Publisher: Leuven University Press

Published: 2007

Total Pages: 271

ISBN-13: 905867651X

DOWNLOAD EBOOK

"Love is joy with the accompanying idea of an external cause." Spinoza's definition of love manifests a major paradigm shift achieved by seventeenth-century Europe, in which the emotions, formerly seen as normative "forces of nature," were embraced by the new science of the mind.This shift has often been seen as a transition from a philosophy laden with implicit values and assumptions to a more scientific and value-free way of understanding human action. But is this rational approach really value-free? Today we tend to believe that values are inescapable, and that the descriptive-mechanical method implies its own set of values. Yet the assertion by Spinoza, Malebranche, Leibniz, and Enlightenment thinkers that love guides us to wisdom-and even that the love of a god who creates and maintains order and harmony in the world forms the core of ethical behavior-still resonates powerfully with us. It is, evidently, an idea Western culture is unwilling to relinquish.This collection of insightful essays offers a range of interesting perspectives on how the triumph of "reason" affected not only the scientific-philosophical understanding of the emotions and especially of love, but our everyday understanding as well.

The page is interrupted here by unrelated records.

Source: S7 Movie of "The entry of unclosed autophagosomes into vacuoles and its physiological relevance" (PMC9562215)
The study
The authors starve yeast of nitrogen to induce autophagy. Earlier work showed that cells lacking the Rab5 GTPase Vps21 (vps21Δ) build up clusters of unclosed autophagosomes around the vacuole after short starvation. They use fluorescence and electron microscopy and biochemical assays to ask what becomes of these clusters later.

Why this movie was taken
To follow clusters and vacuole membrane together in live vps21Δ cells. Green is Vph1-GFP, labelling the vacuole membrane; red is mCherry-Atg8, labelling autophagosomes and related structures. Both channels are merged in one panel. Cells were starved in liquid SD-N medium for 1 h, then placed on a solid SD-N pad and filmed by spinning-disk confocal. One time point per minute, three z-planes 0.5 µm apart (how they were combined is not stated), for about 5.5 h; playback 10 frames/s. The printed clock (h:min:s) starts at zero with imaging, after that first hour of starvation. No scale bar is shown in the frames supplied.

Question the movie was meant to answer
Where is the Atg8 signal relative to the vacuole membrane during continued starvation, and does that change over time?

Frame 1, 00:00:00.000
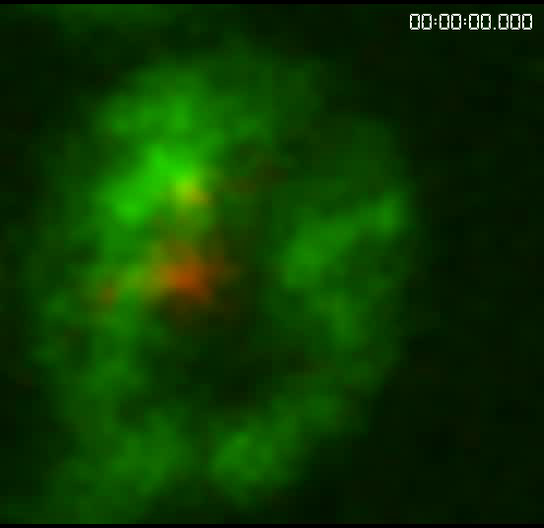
Nitrogen starvation silences TORC1 in yeast, releasing the Atg1 kinase complex to start autophagy. A cup-shaped membrane coated with lipid-linked Atg8 grows around cytoplasm, is sealed with ESCRT help, and sheds its outer Atg8. The closed autophagosome then fuses with the vacuole, whose hydrolases recycle the contents. Vph1, a membrane subunit of the proton pump that acidifies the vacuole, marks the vacuole's boundary. Without Vps21, earlier work showed, sealing stalls and unclosed autophagosomes gather beside the vacuole. The experiment asks whether such a cluster stays outside, or is eventually taken up, as starvation continues.

After an hour of starvation, this cell already holds concentrated Atg8: a main patch toward the cell's middle, a smaller spot overlapping the brightest Vph1 region, and a faint one farther out on the same flank. This one-sided grouping fits a stalled cluster, though single autophagosomes cannot be resolved. No vacuole outline is in focus. The broad, patchy band around the cell is mostly dim cytoplasmic background, with brighter patches that may be small, blurred vacuoles. The dark area inside it is probably the nucleus, which carries no Vph1. With blur and possibly merged z-planes, overlap here shows proximity, not entry.

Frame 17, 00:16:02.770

English Prose of the Seventeenth Century 1590-1700

English Prose of the Seventeenth Century 1590-1700

Author: Roger Pooley

Publisher: Routledge

Published: 2014-06-06

Total Pages: 338

ISBN-13: 1317901584

DOWNLOAD EBOOK

This is the first book-length history of the range of seventeenth-century English prose writing. Roger Pooley's study begins with narrative, ranging from the fiction of Bunyan and Aphra Behn to the biographical and autobiographical work of Aubrey and Pepys. Further sections consider religious prose from the hugely influential Authorised Version to Donne's sermons, the political writing of figures as diverse as Milton, Hobbes, Locke and Marvell, cornucopian texts and the writings of the new scientists from Bacon to Newton. At a time when the boundaries of the `canon' are being increasingly revised, this is not only a major survey of a series of great works of literature, but also a fascinating social history and a guide to understanding the literature of the period as a whole.